» **TRY IT**:
Return only the stretch of the material below that begins with the line containing "How does each" and ends with the line containing "Continued from: Frame 98, 210 min", exactly; both of those lines belong to it.

[Start of Attachment]

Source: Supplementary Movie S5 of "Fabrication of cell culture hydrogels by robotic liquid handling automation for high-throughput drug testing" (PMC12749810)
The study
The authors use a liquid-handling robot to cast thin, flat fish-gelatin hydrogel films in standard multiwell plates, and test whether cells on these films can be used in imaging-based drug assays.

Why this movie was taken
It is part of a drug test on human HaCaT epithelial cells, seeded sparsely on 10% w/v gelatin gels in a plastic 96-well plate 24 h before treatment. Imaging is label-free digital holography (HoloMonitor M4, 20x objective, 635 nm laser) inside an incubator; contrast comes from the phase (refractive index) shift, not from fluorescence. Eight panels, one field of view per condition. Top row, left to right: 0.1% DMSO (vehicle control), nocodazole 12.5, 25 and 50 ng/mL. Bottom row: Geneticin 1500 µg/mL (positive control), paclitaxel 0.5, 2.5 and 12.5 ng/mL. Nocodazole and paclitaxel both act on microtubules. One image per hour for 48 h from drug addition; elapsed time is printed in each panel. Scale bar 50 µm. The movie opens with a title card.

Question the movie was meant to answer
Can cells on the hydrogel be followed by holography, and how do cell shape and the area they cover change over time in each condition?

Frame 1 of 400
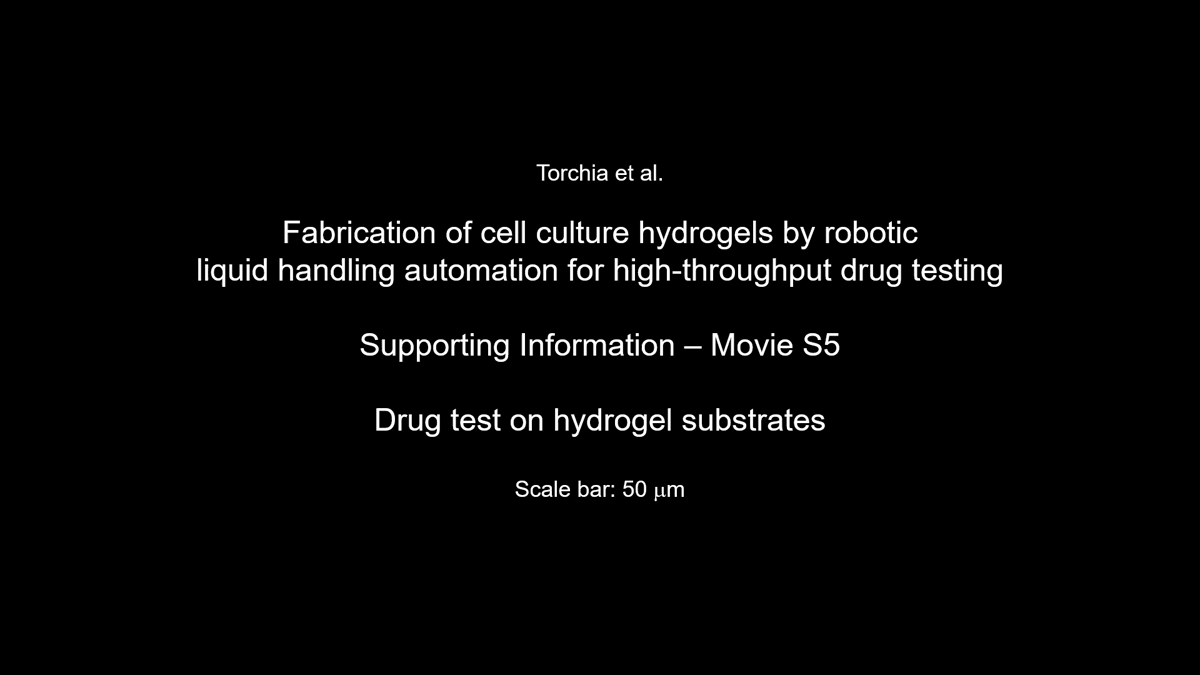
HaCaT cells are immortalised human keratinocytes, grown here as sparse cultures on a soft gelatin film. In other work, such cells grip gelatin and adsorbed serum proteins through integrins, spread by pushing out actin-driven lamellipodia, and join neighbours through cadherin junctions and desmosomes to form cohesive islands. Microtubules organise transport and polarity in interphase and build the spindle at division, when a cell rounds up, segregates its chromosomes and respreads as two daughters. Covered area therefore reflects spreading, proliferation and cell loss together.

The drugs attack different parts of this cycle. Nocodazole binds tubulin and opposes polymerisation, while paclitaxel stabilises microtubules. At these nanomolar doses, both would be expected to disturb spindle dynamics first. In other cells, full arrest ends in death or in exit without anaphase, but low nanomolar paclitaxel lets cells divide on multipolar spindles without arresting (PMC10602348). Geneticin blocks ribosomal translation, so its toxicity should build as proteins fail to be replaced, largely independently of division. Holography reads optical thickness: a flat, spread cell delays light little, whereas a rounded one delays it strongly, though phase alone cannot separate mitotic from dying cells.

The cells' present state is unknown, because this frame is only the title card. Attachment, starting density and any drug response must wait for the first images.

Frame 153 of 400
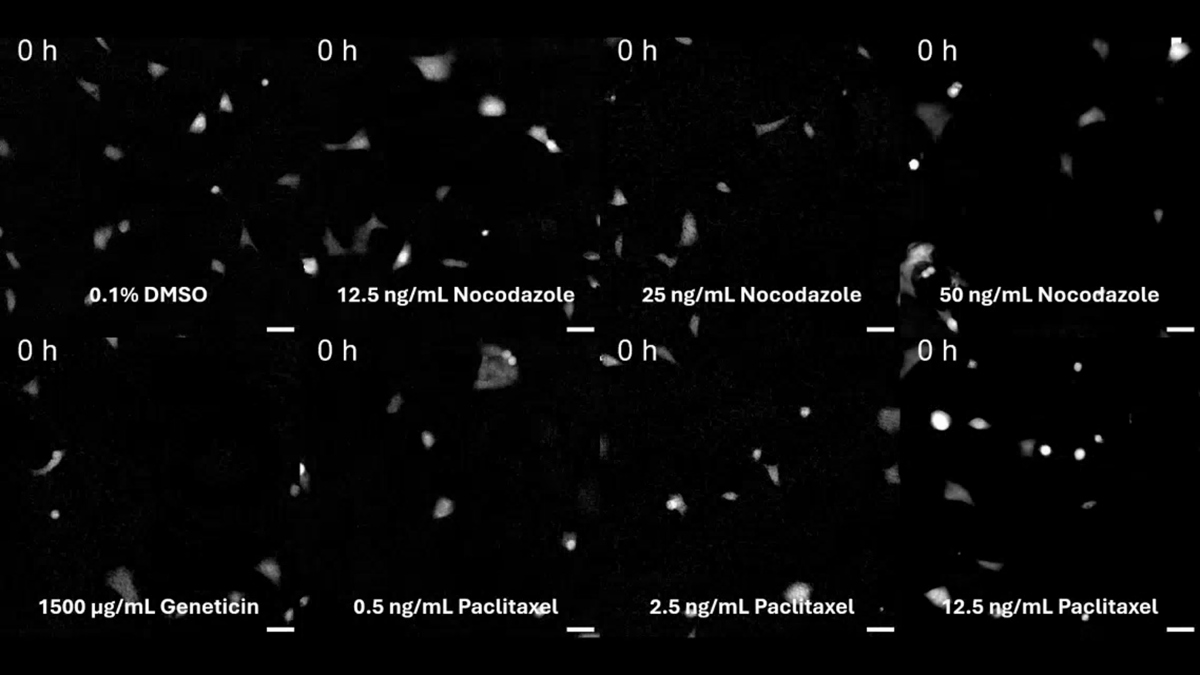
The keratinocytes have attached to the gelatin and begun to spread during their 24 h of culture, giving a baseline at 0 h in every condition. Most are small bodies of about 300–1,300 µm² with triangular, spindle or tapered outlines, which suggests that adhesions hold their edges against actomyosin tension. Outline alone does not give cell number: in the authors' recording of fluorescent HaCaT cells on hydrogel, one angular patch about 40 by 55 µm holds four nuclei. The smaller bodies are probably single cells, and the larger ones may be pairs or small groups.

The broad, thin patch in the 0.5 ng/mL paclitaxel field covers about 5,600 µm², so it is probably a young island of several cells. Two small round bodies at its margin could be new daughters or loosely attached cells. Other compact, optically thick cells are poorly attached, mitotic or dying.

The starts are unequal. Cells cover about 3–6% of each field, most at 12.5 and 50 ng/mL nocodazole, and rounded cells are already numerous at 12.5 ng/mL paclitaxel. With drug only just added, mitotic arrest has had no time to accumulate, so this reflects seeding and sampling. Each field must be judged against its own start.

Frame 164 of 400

[End of Attachment]
[Start of Attachment]

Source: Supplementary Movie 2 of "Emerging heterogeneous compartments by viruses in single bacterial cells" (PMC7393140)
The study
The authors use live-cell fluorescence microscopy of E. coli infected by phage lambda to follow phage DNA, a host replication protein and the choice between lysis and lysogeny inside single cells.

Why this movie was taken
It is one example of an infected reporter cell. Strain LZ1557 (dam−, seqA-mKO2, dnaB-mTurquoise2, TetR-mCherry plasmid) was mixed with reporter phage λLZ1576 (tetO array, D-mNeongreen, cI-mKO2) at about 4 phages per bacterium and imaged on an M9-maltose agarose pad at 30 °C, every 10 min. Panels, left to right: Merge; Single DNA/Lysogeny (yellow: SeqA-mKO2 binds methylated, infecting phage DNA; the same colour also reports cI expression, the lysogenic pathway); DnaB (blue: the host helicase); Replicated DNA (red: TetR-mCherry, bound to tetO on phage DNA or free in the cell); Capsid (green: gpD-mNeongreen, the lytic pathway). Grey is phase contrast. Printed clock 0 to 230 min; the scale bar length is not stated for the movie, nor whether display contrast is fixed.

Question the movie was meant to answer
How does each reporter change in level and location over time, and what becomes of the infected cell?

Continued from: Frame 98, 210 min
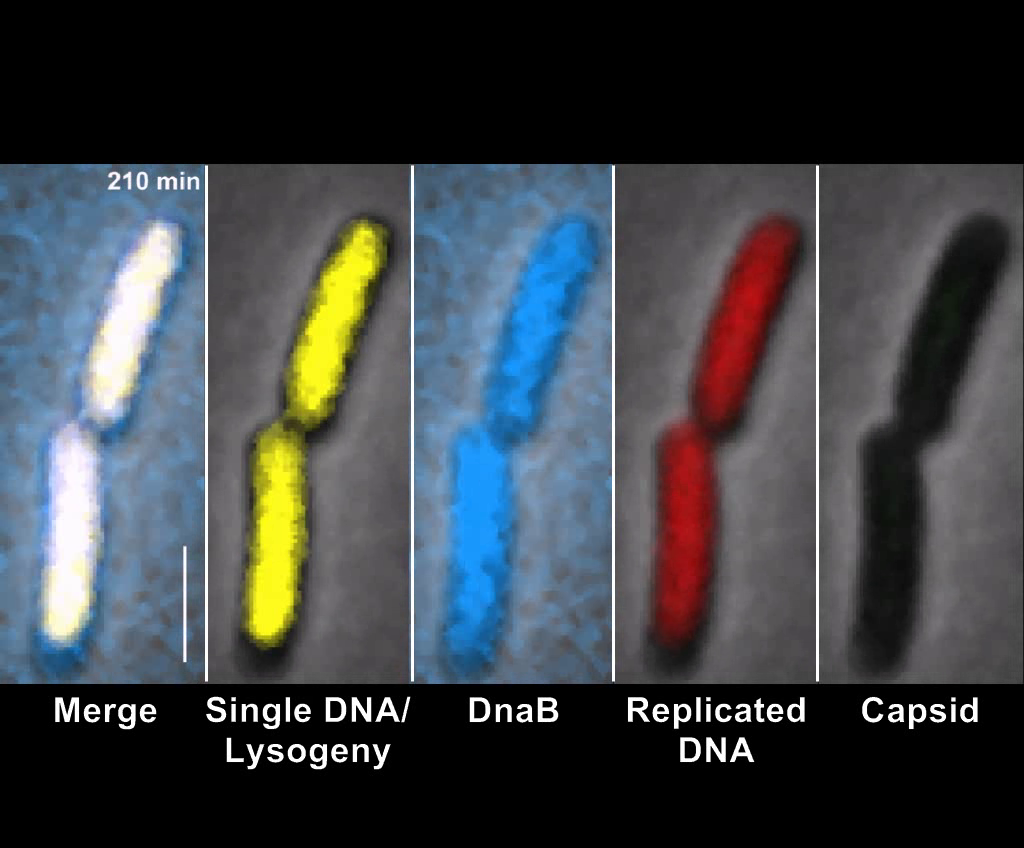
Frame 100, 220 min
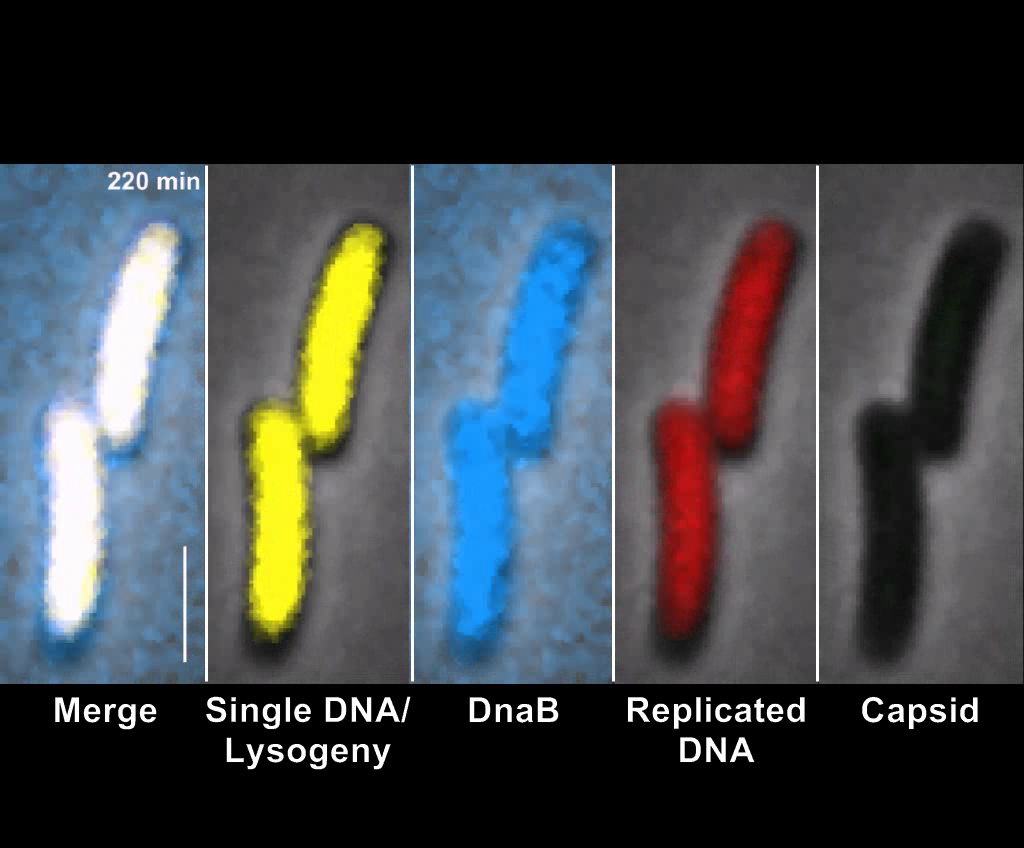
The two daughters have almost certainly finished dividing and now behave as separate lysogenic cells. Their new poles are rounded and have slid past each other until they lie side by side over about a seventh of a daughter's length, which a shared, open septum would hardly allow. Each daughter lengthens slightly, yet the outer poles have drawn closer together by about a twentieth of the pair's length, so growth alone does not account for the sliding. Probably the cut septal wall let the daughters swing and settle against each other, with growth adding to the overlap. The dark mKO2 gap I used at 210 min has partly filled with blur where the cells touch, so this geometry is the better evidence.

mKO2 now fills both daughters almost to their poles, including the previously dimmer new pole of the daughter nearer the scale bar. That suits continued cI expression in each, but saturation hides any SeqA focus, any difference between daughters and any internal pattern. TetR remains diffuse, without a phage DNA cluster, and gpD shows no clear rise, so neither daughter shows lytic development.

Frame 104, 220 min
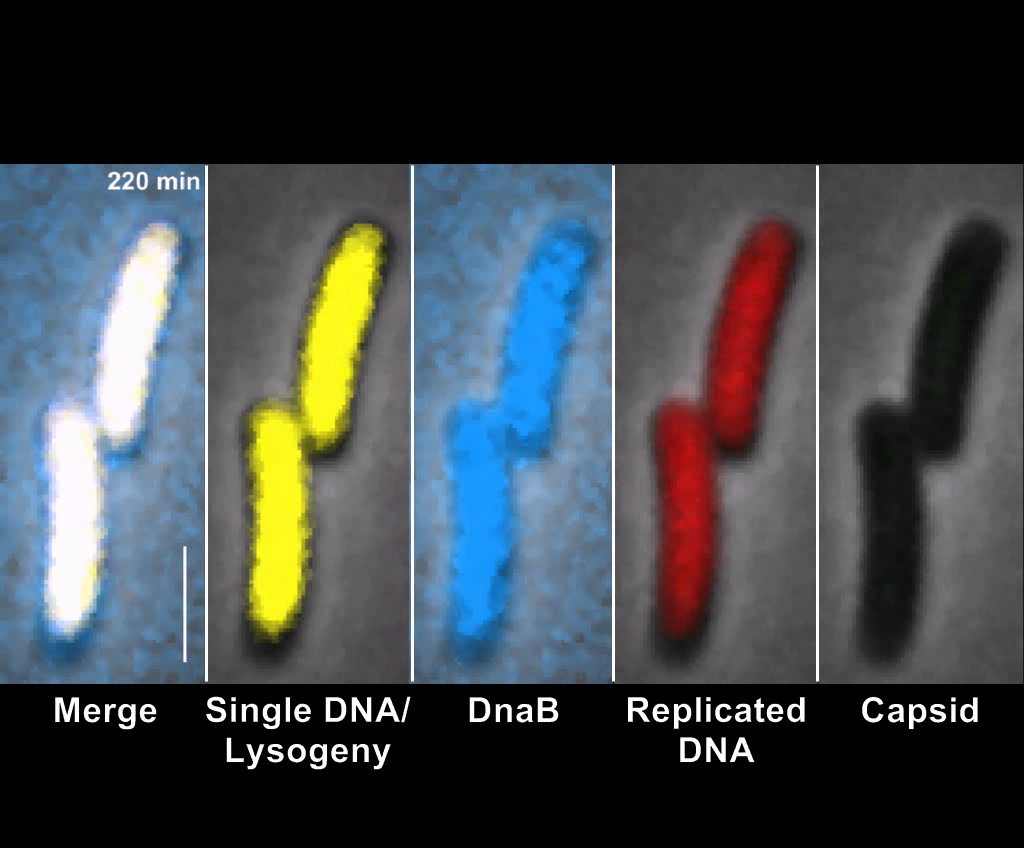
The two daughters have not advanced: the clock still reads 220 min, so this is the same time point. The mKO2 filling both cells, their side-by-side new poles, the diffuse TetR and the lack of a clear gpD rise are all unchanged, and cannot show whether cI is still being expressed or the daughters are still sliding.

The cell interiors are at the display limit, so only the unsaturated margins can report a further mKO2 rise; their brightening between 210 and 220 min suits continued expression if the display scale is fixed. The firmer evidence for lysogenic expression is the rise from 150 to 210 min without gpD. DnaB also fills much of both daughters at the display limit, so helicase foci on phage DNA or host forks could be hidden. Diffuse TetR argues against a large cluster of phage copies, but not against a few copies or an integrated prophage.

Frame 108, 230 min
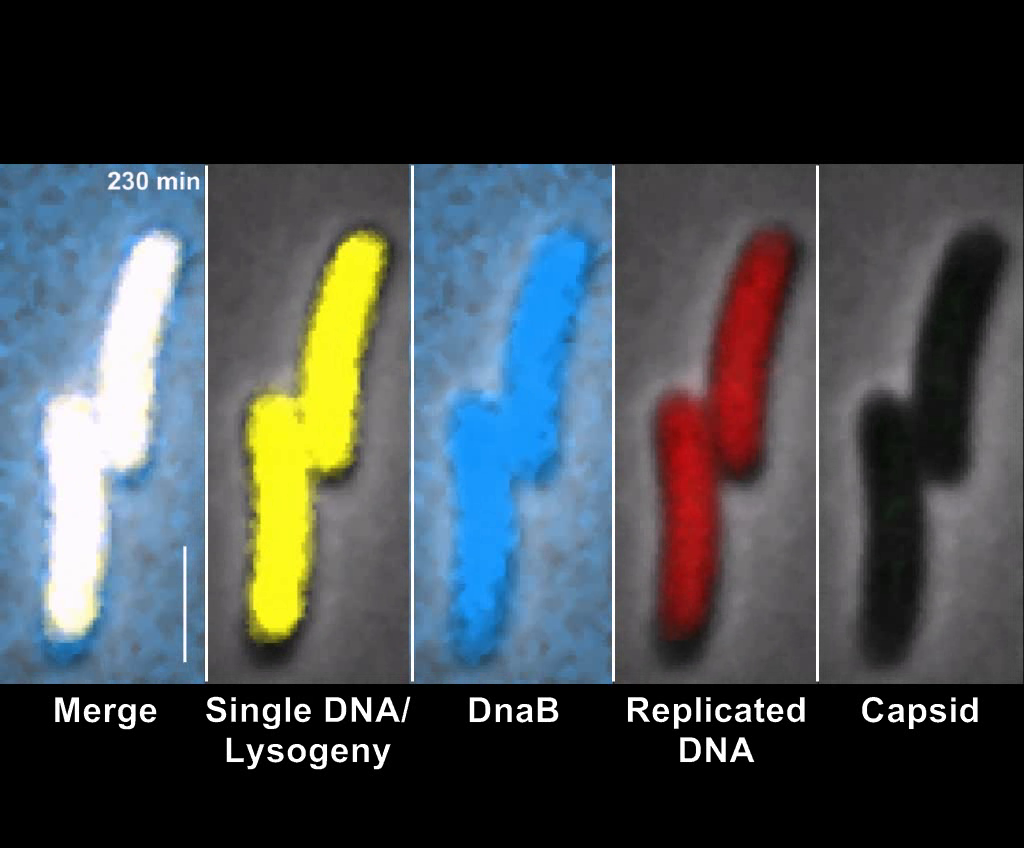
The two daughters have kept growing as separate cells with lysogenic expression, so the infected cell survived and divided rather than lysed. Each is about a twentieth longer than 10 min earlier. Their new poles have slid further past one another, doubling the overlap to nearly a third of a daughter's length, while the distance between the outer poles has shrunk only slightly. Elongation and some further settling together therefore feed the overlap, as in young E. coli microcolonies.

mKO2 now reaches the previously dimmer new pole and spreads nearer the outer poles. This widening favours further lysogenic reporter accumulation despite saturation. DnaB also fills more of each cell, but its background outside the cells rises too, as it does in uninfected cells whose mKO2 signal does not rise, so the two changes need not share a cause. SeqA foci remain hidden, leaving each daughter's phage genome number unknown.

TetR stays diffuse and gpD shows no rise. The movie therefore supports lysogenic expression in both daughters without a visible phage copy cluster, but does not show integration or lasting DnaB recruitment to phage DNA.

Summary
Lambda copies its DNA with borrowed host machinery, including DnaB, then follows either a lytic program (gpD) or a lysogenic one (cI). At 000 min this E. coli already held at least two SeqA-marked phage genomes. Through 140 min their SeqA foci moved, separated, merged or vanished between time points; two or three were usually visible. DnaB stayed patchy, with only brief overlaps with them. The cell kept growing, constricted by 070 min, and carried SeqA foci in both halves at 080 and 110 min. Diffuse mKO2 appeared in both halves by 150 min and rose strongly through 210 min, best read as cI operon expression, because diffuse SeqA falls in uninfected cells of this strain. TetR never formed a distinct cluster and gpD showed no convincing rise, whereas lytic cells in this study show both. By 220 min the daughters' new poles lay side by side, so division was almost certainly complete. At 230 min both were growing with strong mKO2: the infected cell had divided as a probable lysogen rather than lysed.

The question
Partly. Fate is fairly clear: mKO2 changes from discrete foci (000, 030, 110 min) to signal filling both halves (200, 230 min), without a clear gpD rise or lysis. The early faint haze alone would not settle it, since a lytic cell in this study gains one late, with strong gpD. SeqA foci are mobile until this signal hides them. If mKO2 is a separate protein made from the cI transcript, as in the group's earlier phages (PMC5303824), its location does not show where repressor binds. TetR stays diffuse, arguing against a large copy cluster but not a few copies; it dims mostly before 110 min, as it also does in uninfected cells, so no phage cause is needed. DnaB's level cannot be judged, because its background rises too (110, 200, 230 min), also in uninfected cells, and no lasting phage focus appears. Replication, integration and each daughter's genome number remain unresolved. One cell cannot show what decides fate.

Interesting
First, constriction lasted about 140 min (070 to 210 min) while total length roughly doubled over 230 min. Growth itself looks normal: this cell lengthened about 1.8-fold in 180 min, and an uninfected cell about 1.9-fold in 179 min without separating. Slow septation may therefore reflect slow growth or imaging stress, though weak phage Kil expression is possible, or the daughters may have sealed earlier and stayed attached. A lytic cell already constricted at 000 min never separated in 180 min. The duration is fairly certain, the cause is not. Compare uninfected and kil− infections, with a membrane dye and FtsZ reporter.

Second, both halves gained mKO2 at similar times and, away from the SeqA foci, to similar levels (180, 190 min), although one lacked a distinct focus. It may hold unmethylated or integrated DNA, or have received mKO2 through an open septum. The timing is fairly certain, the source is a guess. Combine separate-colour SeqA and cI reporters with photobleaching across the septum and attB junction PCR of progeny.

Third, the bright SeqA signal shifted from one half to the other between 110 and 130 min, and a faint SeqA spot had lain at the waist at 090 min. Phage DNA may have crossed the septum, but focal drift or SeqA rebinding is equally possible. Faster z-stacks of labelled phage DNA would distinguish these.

[End of Attachment]

» **ANSWER TO THE EXERCISE**:
How does each reporter change in level and location over time, and what becomes of the infected cell?

Continued from: Frame 98, 210 min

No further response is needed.